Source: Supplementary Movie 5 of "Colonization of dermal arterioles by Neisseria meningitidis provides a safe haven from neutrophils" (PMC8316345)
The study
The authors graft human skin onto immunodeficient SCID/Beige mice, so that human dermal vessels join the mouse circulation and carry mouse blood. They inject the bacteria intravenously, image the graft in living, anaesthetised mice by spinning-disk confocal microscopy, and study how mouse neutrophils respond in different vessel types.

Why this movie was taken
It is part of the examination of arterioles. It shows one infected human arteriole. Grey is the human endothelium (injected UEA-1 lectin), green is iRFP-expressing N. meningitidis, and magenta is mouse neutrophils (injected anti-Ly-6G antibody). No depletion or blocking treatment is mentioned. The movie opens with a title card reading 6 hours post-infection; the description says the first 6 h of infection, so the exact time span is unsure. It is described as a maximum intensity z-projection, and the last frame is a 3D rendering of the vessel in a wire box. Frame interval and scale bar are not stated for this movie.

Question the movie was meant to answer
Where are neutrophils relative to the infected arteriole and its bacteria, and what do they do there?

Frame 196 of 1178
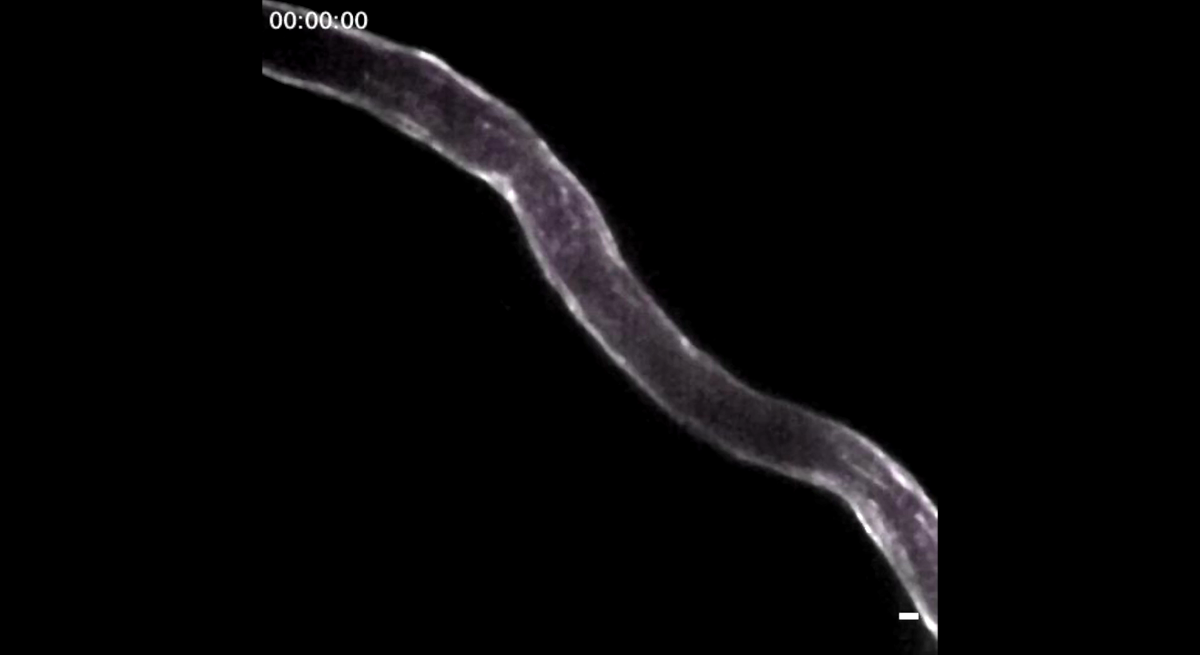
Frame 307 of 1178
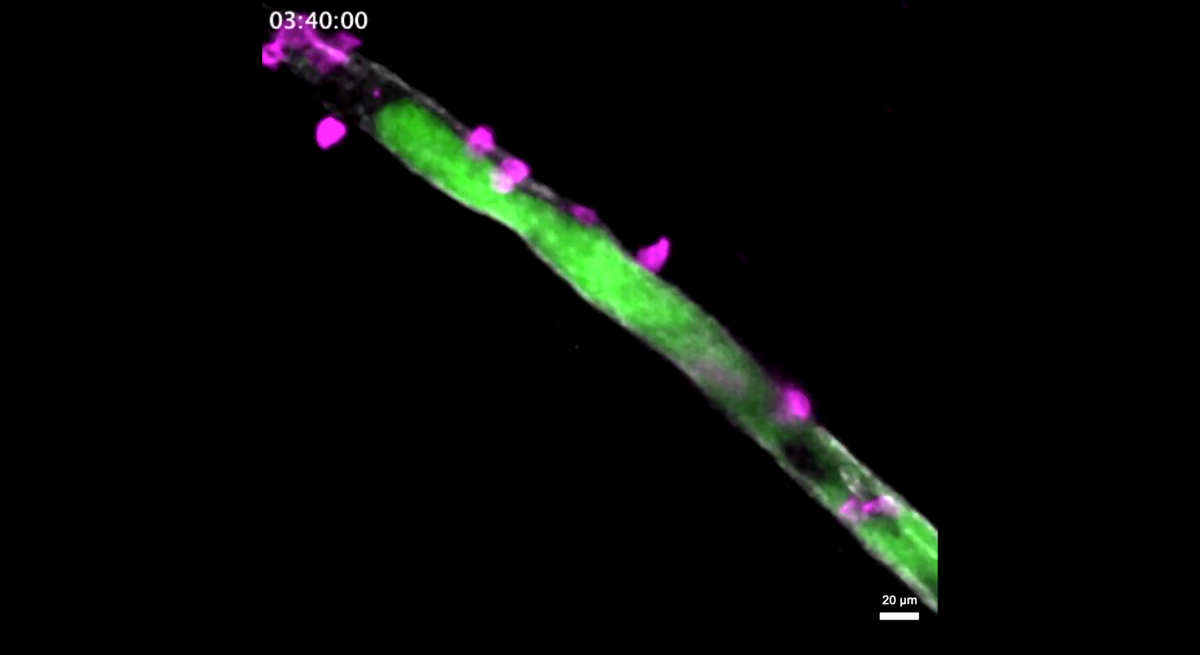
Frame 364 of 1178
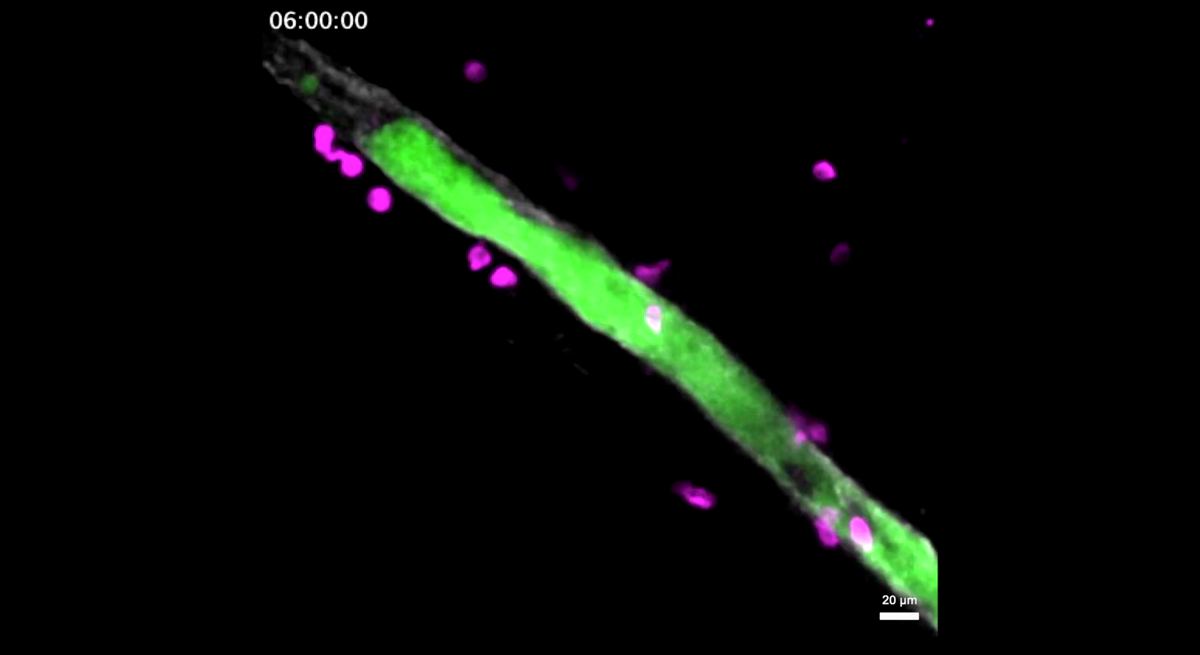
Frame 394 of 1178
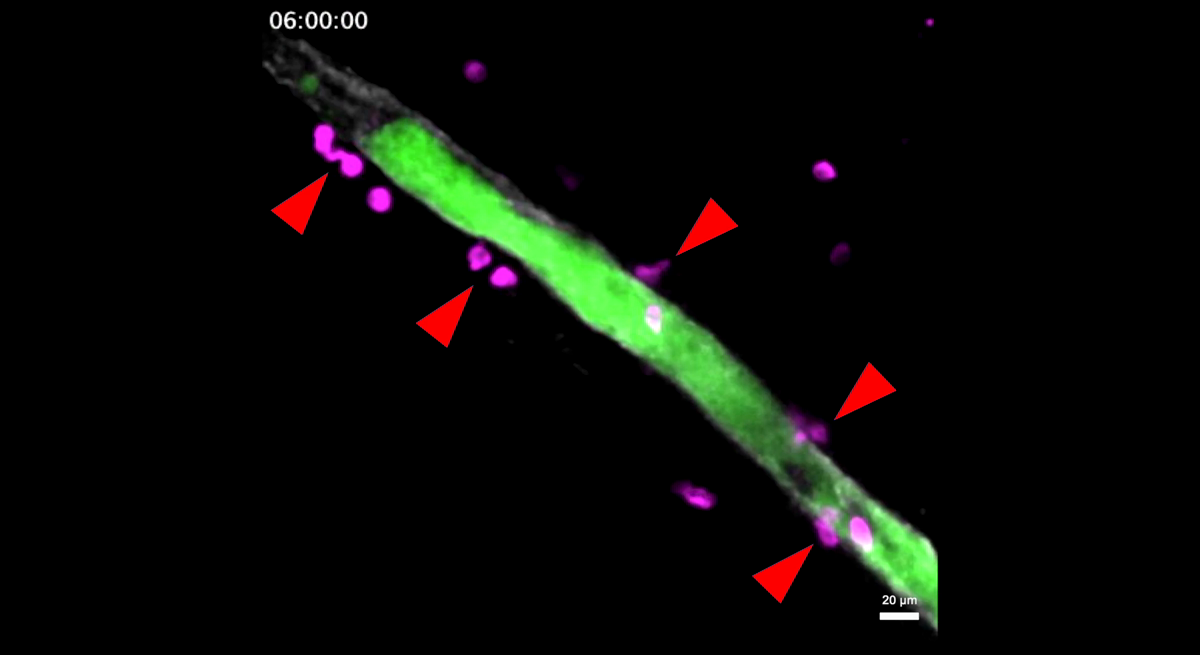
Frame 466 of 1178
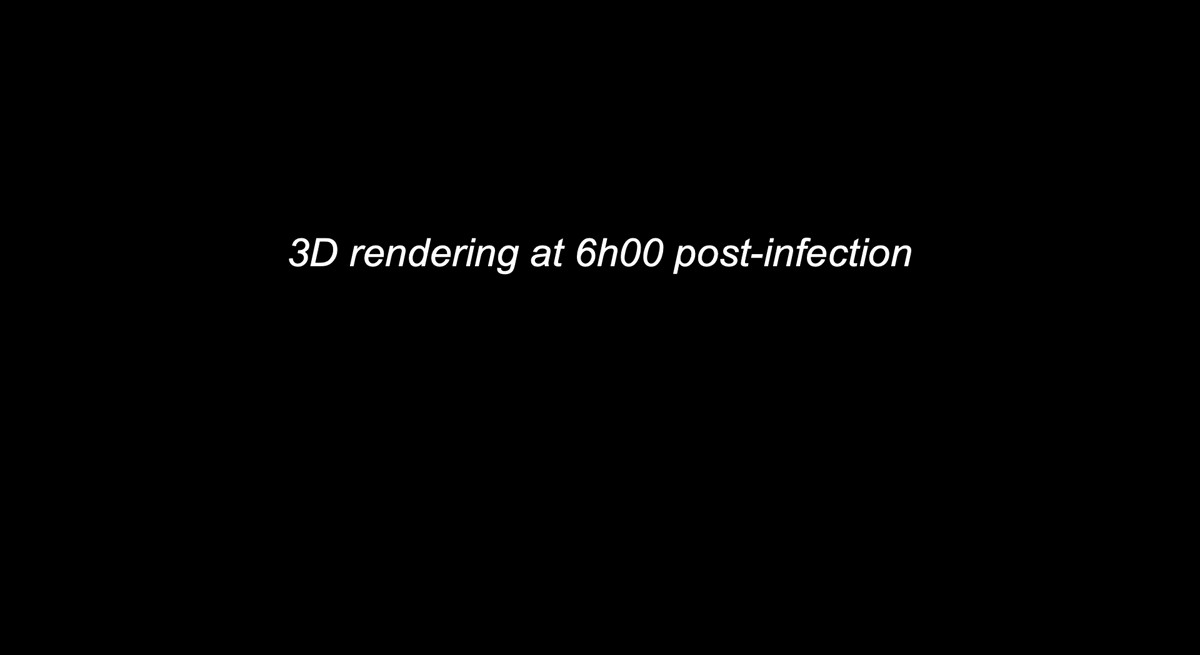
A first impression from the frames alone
The arteriole loses its S-bends and narrows as bacteria fill it. At 2:20 the UEA-1 wall still follows an S-shaped course. By 3:40 the vessel is nearly straight and, by the earlier notes, has narrowed from about 40 to 34 µm; it stays straight to 6:00. The background does not mention this. Pressurised vessels under axial tension can bow or buckle, and they straighten when pressure falls. The shape change may therefore record pressure or flow failing as the lumen plugs. Active constriction, tissue swelling or a shift of the graft under the objective are alternatives.

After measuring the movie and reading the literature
One infected arteriole straightens, then narrows
In one filmed human skin arteriole colonised by meningococci, the S-shape faded gradually from before the vessel was visibly full, and the vessel then narrowed by about a tenth, mostly within one 20-minute interval; the cause (falling pressure, constriction or tissue and focus movement) was not tested.

The cause of this change could not be tested: the movie has no flow, pressure or muscle readout, no distant landmarks, and no uninfected six-hour control. What follows describes one arteriole.

The vessel lies in a human skin graft and fills with N. meningitidis over six hours. The first reader said it lost its S-bends and narrowed between 2:20 and 3:40 as bacteria filled it. The change is there, but the timing differs. Bend amplitude was 28-35 µm for 100 minutes, 20 µm by 2:20, 18 µm by 3:20 and 9 µm at 3:40, then 10-12 µm. More than half the loss preceded 2:20, when bacteria covered about a tenth of the outline. Plugging therefore cannot explain it all. The baseline also rose 6 µm in the first 20 minutes.

Width held near 41 µm to 1:40, reached 38 µm at 3:20 and 34 µm at 3:40. All five segments narrowed in that interval. The first tracer agrees but places an additional 2.5 µm fall at 2:40-3:00. An unlabelled channel beside the bacteria shrank from 14-22 to 7-10 µm without closing fully; about 4 µm matches narrowing and the rest is brighter or wider bacterial signal. That signal dipped at 3:20 and rebounded at 3:40, so a depth or brightness change may contribute.

Nearby specks drifted about 19 µm during the slow phase. Only one could be measured across the late interval. It barely moved, while a crest and a trough of the wall shifted 10 and 6 µm in opposite directions relative to it. Rigid drift is excluded; graft deformation is not. A second speck came 9 µm closer to the wall between 3:00 and 4:00.

I infer tissue movement or relaxation for most of the slow phase. For the late change, deflation as flow fails, active constriction, and tissue or focus change are nearly equal candidates.

It repeats in none of one comparable movie: the Movie 1 vessel keeps its sharp bend while filling, though it is wider and its type is unstated.

The source paper, the only one I opened, says that colonisation stops flow. The passages and Figures 1, 4 and 6 that I read report no shape or calibre change. A supplementary time sequence of another arteriole could not be displayed, so a possible second case is unchecked. Buckling and pressure-dependent calibre are established ideas, seen here only as abstracts. This is a modest single-vessel lead.

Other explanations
1. Active constriction (about 30% for the late change). For: rapid, sustained narrowing in all segments. Against: need not straighten bends; muscle tone not imaged. Not excluded.
2. Graft deformation, swelling, tilt or depth shift (about 60% for the slow phase, 30% for the late change). For: early onset, speck drift, upper left wall fading at 80-140 min, brightness dip and rebound at 180-220 min, second speck's distance change, residual out-of-plane bowing by eye in the 6 h rendering. Against: the one measured speck was nearly still at 200-220; pure rotation would not narrow a round tube.
3. Rigid drift alone: rejected, opposite crest and trough motion.
4. Segmentation artefact (about 5%): two tracers agree on a late narrowing, glow biases the other way; they disagree about an earlier fall, and neutrophils touch late outlines.
5. Bacterial traction or wall stiffening: no evidence either way.

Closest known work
Nearest paper opened: PMC8316345, the source (passages and Figs 1, 4, 6). Same: this experiment, and the statement that colonisation stops flow. Left as new: the time course of bend and width in one arteriole.
Not opened, search abstracts only: PMC3554624 (same graft model, bacterial adhesion and vascular damage), PMC12711198 (in vitro vessel model of meningococcal damage), PMC8414815 (artery buckling as the origin of tortuosity, theory), PMC8339585 (myogenic tone, pressure-dependent calibre), PMC2858664 (imaged artery occlusion after photodynamic therapy). What their full texts and figures say about shape change is unknown to me. Seven searches were made, so absence from print is weakly tested.

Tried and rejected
- Rigid stage drift as the whole cause: rejected.
- Straightening as a result of the vessel being full: not supported in time; more than half was lost by 2:20 at about 10% green cover.
- First tracer caught a neutrophil and lost faint walls at 80-120 min; path tracer used instead. Its width series is still reported.
- Bottom-wall tortuosity after 220 min: unreliable beside neutrophils.
- Movie 1 column profiles caught other objects and were discarded; its outline fails at frames 562 and 592, so only the persistent bend is used.
- Literature searches for shape change in infected arterioles: no match.

● **AIM OF THE TASK**: Please reproduce every record exactly as written, excluding the pictures.

● **OUTPUT OF THE EXERCISE**:
Source: Supplementary Movie 5 of "Colonization of dermal arterioles by Neisseria meningitidis provides a safe haven from neutrophils" (PMC8316345)
The study
The authors graft human skin onto immunodeficient SCID/Beige mice, so that human dermal vessels join the mouse circulation and carry mouse blood. They inject the bacteria intravenously, image the graft in living, anaesthetised mice by spinning-disk confocal microscopy, and study how mouse neutrophils respond in different vessel types.

Why this movie was taken
It is part of the examination of arterioles. It shows one infected human arteriole. Grey is the human endothelium (injected UEA-1 lectin), green is iRFP-expressing N. meningitidis, and magenta is mouse neutrophils (injected anti-Ly-6G antibody). No depletion or blocking treatment is mentioned. The movie opens with a title card reading 6 hours post-infection; the description says the first 6 h of infection, so the exact time span is unsure. It is described as a maximum intensity z-projection, and the last frame is a 3D rendering of the vessel in a wire box. Frame interval and scale bar are not stated for this movie.

Question the movie was meant to answer
Where are neutrophils relative to the infected arteriole and its bacteria, and what do they do there?

Frame 196 of 1178
Frame 307 of 1178
Frame 364 of 1178
Frame 394 of 1178
Frame 466 of 1178
A first impression from the frames alone
The arteriole loses its S-bends and narrows as bacteria fill it. At 2:20 the UEA-1 wall still follows an S-shaped course. By 3:40 the vessel is nearly straight and, by the earlier notes, has narrowed from about 40 to 34 µm; it stays straight to 6:00. The background does not mention this. Pressurised vessels under axial tension can bow or buckle, and they straighten when pressure falls. The shape change may therefore record pressure or flow failing as the lumen plugs. Active constriction, tissue swelling or a shift of the graft under the objective are alternatives.

After measuring the movie and reading the literature
One infected arteriole straightens, then narrows
In one filmed human skin arteriole colonised by meningococci, the S-shape faded gradually from before the vessel was visibly full, and the vessel then narrowed by about a tenth, mostly within one 20-minute interval; the cause (falling pressure, constriction or tissue and focus movement) was not tested.

The cause of this change could not be tested: the movie has no flow, pressure or muscle readout, no distant landmarks, and no uninfected six-hour control. What follows describes one arteriole.

The vessel lies in a human skin graft and fills with N. meningitidis over six hours. The first reader said it lost its S-bends and narrowed between 2:20 and 3:40 as bacteria filled it. The change is there, but the timing differs. Bend amplitude was 28-35 µm for 100 minutes, 20 µm by 2:20, 18 µm by 3:20 and 9 µm at 3:40, then 10-12 µm. More than half the loss preceded 2:20, when bacteria covered about a tenth of the outline. Plugging therefore cannot explain it all. The baseline also rose 6 µm in the first 20 minutes.

Width held near 41 µm to 1:40, reached 38 µm at 3:20 and 34 µm at 3:40. All five segments narrowed in that interval. The first tracer agrees but places an additional 2.5 µm fall at 2:40-3:00. An unlabelled channel beside the bacteria shrank from 14-22 to 7-10 µm without closing fully; about 4 µm matches narrowing and the rest is brighter or wider bacterial signal. That signal dipped at 3:20 and rebounded at 3:40, so a depth or brightness change may contribute.

Nearby specks drifted about 19 µm during the slow phase. Only one could be measured across the late interval. It barely moved, while a crest and a trough of the wall shifted 10 and 6 µm in opposite directions relative to it. Rigid drift is excluded; graft deformation is not. A second speck came 9 µm closer to the wall between 3:00 and 4:00.

I infer tissue movement or relaxation for most of the slow phase. For the late change, deflation as flow fails, active constriction, and tissue or focus change are nearly equal candidates.

It repeats in none of one comparable movie: the Movie 1 vessel keeps its sharp bend while filling, though it is wider and its type is unstated.

The source paper, the only one I opened, says that colonisation stops flow. The passages and Figures 1, 4 and 6 that I read report no shape or calibre change. A supplementary time sequence of another arteriole could not be displayed, so a possible second case is unchecked. Buckling and pressure-dependent calibre are established ideas, seen here only as abstracts. This is a modest single-vessel lead.

Other explanations
1. Active constriction (about 30% for the late change). For: rapid, sustained narrowing in all segments. Against: need not straighten bends; muscle tone not imaged. Not excluded.
2. Graft deformation, swelling, tilt or depth shift (about 60% for the slow phase, 30% for the late change). For: early onset, speck drift, upper left wall fading at 80-140 min, brightness dip and rebound at 180-220 min, second speck's distance change, residual out-of-plane bowing by eye in the 6 h rendering. Against: the one measured speck was nearly still at 200-220; pure rotation would not narrow a round tube.
3. Rigid drift alone: rejected, opposite crest and trough motion.
4. Segmentation artefact (about 5%): two tracers agree on a late narrowing, glow biases the other way; they disagree about an earlier fall, and neutrophils touch late outlines.
5. Bacterial traction or wall stiffening: no evidence either way.

Closest known work
Nearest paper opened: PMC8316345, the source (passages and Figs 1, 4, 6). Same: this experiment, and the statement that colonisation stops flow. Left as new: the time course of bend and width in one arteriole.
Not opened, search abstracts only: PMC3554624 (same graft model, bacterial adhesion and vascular damage), PMC12711198 (in vitro vessel model of meningococcal damage), PMC8414815 (artery buckling as the origin of tortuosity, theory), PMC8339585 (myogenic tone, pressure-dependent calibre), PMC2858664 (imaged artery occlusion after photodynamic therapy). What their full texts and figures say about shape change is unknown to me. Seven searches were made, so absence from print is weakly tested.

Tried and rejected
- Rigid stage drift as the whole cause: rejected.
- Straightening as a result of the vessel being full: not supported in time; more than half was lost by 2:20 at about 10% green cover.
- First tracer caught a neutrophil and lost faint walls at 80-120 min; path tracer used instead. Its width series is still reported.
- Bottom-wall tortuosity after 220 min: unreliable beside neutrophils.
- Movie 1 column profiles caught other objects and were discarded; its outline fails at frames 562 and 592, so only the persistent bend is used.
- Literature searches for shape change in infected arterioles: no match.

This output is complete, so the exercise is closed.